_TASK OBJECTIVE_
Nothing but the lines from the top of the following entries through the line with "Frame 1, 0 ms" should be printed, exactly as they are.

[Records drawn from a dataset]
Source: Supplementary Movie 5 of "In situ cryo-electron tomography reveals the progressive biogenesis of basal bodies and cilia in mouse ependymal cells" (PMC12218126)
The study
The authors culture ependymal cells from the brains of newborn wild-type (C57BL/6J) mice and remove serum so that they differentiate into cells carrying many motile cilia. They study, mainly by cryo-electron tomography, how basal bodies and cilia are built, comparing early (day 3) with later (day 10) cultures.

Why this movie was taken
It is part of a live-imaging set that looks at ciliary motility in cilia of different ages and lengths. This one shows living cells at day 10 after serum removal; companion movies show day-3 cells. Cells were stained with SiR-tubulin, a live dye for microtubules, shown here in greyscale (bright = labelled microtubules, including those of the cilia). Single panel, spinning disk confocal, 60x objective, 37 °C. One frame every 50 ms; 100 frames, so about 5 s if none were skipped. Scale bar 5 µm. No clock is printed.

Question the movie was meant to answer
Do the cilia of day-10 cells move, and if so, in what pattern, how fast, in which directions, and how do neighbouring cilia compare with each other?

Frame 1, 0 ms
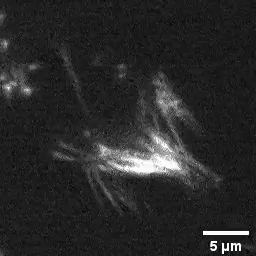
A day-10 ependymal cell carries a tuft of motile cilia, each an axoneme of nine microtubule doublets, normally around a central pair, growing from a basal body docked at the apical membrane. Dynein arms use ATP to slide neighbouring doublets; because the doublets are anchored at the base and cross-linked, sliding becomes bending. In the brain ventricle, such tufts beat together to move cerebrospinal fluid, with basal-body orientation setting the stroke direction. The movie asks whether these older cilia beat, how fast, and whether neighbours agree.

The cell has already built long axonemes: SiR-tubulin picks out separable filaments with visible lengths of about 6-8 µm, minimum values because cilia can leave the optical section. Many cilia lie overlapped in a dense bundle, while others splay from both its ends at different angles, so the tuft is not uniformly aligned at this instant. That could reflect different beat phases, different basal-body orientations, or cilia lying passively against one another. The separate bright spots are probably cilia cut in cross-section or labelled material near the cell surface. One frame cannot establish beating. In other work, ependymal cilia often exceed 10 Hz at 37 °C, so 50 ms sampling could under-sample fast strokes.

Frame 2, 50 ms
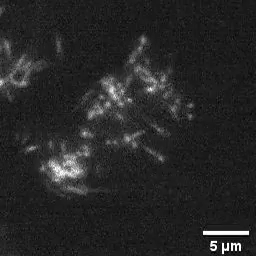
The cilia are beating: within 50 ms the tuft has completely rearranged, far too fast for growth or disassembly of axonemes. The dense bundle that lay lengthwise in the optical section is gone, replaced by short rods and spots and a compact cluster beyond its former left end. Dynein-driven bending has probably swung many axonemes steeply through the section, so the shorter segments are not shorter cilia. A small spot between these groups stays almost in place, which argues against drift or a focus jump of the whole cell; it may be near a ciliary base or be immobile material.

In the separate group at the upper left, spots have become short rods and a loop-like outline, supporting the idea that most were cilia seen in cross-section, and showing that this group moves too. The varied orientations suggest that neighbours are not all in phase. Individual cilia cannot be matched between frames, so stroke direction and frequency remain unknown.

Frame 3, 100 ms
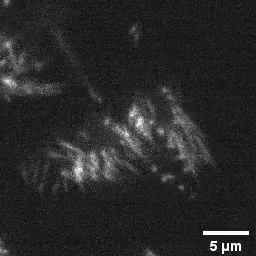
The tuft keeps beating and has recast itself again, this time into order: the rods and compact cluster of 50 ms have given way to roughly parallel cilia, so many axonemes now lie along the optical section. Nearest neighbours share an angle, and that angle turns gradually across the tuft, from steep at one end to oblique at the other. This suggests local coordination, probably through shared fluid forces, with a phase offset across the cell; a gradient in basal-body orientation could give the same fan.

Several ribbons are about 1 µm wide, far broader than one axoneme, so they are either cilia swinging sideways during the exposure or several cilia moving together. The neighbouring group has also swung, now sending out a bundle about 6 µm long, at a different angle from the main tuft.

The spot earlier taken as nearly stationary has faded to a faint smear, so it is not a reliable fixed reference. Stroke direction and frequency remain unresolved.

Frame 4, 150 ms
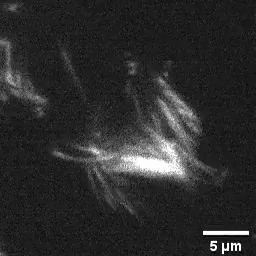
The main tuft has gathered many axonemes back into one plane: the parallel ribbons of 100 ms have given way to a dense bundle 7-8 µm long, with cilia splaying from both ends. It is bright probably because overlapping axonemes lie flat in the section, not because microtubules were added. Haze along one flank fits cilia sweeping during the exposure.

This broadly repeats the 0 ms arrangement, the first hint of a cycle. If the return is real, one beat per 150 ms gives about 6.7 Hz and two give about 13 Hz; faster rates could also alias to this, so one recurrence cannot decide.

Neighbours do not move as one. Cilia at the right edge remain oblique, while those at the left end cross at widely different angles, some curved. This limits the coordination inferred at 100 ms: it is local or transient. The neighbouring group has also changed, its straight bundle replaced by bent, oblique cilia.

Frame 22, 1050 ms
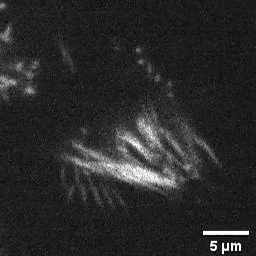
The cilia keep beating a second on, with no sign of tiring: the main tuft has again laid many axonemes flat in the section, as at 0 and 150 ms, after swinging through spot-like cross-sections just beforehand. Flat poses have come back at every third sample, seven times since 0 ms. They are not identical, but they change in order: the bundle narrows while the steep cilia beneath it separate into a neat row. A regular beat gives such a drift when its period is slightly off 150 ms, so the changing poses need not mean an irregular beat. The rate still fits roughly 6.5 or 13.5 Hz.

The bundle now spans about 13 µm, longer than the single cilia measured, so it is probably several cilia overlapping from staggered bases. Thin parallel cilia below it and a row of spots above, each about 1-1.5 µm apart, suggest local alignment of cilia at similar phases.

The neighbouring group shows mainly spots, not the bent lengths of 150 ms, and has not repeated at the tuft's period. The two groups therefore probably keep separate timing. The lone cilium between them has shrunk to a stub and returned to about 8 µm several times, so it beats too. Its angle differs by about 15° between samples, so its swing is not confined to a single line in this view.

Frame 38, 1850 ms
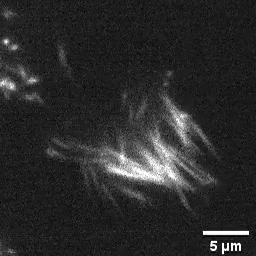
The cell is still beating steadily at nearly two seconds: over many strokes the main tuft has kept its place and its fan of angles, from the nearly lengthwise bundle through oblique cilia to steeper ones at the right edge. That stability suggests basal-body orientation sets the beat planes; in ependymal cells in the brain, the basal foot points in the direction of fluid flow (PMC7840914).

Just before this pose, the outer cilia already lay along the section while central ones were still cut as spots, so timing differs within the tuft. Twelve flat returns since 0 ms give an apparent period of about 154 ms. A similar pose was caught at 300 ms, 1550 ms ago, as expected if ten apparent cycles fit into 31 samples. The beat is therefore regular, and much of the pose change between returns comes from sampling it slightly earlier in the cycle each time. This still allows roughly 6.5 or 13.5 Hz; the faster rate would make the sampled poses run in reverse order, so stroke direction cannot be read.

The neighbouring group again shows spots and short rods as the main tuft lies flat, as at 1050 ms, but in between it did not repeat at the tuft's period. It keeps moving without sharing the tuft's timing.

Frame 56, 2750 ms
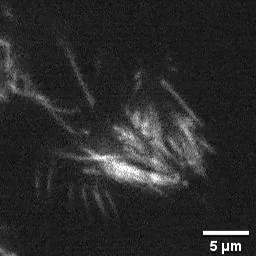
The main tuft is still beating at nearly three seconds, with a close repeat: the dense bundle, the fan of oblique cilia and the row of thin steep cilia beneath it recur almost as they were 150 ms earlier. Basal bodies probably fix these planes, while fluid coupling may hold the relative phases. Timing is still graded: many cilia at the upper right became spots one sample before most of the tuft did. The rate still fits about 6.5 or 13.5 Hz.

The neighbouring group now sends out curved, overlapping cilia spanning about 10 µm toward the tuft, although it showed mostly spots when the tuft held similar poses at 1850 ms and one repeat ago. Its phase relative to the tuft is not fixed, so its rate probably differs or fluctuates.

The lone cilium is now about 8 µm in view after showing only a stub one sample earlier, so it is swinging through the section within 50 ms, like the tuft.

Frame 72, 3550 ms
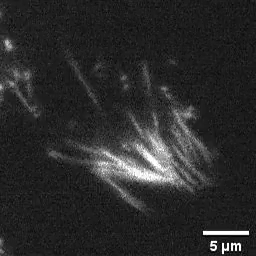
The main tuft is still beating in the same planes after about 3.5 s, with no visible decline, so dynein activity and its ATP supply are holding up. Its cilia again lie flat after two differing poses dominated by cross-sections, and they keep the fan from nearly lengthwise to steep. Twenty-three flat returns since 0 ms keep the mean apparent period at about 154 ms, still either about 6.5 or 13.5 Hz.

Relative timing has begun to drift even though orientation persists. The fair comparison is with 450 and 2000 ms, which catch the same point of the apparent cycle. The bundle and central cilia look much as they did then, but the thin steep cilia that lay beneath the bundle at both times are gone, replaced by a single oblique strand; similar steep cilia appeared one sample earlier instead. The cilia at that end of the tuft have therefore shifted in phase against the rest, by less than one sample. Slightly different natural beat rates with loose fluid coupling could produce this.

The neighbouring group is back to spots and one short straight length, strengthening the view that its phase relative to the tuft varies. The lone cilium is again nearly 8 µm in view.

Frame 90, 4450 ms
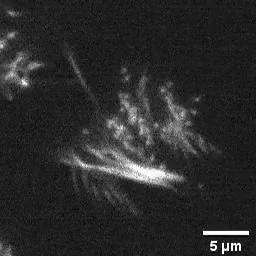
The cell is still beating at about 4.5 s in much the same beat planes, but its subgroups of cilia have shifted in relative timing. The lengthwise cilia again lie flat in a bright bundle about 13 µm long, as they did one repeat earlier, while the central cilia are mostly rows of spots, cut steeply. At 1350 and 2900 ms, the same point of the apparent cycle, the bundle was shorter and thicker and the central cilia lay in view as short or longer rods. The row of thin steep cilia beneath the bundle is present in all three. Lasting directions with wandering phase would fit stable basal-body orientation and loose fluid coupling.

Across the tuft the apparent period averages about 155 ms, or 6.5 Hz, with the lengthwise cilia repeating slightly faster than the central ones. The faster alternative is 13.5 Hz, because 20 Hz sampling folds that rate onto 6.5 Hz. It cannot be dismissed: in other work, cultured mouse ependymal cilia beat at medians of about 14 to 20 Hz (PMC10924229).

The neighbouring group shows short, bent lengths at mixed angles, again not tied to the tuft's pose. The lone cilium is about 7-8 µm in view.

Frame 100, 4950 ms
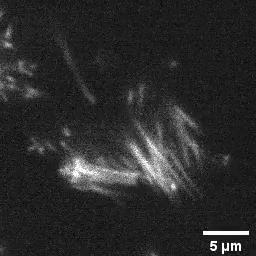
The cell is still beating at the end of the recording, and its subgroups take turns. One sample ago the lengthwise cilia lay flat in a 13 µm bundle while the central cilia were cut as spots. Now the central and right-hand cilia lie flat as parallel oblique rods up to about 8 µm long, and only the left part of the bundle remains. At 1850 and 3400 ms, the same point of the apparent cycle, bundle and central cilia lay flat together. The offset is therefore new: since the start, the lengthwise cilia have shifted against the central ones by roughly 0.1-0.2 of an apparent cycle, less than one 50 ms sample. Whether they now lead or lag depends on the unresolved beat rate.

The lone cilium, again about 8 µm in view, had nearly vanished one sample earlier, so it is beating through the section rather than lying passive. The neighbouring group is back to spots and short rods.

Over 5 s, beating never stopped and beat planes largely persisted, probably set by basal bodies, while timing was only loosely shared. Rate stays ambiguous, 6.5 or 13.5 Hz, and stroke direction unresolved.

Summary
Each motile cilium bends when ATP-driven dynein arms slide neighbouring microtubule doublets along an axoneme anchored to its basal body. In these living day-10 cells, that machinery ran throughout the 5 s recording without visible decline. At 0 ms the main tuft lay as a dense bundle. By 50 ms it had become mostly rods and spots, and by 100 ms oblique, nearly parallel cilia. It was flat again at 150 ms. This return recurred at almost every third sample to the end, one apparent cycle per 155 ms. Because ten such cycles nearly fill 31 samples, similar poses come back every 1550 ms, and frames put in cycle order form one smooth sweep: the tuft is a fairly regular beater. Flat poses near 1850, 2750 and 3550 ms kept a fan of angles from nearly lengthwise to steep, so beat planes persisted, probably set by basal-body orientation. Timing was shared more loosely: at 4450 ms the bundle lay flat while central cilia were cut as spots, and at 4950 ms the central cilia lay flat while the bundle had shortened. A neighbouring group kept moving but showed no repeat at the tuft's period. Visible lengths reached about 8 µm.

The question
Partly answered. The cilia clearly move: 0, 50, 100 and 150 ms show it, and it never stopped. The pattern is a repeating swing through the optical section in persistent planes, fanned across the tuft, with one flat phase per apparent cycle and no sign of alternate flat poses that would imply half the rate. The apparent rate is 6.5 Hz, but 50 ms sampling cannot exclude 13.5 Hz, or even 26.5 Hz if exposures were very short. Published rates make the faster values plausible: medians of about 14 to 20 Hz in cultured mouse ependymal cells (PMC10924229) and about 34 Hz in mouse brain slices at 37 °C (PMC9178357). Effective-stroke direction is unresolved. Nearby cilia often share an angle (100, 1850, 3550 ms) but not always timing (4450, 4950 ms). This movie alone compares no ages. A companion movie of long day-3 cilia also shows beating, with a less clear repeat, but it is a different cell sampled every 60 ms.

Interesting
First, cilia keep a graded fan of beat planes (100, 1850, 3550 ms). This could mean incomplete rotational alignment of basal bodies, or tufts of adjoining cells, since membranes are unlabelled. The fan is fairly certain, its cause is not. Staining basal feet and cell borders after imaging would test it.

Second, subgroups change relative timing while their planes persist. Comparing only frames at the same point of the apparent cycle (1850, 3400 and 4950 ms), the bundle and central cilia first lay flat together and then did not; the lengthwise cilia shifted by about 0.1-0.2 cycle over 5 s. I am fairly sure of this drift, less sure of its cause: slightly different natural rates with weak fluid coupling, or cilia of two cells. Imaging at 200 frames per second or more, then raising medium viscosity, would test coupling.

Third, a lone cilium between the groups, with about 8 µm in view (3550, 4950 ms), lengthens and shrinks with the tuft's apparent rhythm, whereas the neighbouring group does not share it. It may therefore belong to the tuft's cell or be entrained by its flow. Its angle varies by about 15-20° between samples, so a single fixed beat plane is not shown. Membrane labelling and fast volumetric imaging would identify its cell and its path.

_ANSWER TO THIS TASK_
Source: Supplementary Movie 5 of "In situ cryo-electron tomography reveals the progressive biogenesis of basal bodies and cilia in mouse ependymal cells" (PMC12218126)
The study
The authors culture ependymal cells from the brains of newborn wild-type (C57BL/6J) mice and remove serum so that they differentiate into cells carrying many motile cilia. They study, mainly by cryo-electron tomography, how basal bodies and cilia are built, comparing early (day 3) with later (day 10) cultures.

Why this movie was taken
It is part of a live-imaging set that looks at ciliary motility in cilia of different ages and lengths. This one shows living cells at day 10 after serum removal; companion movies show day-3 cells. Cells were stained with SiR-tubulin, a live dye for microtubules, shown here in greyscale (bright = labelled microtubules, including those of the cilia). Single panel, spinning disk confocal, 60x objective, 37 °C. One frame every 50 ms; 100 frames, so about 5 s if none were skipped. Scale bar 5 µm. No clock is printed.

Question the movie was meant to answer
Do the cilia of day-10 cells move, and if so, in what pattern, how fast, in which directions, and how do neighbouring cilia compare with each other?

Frame 1, 0 ms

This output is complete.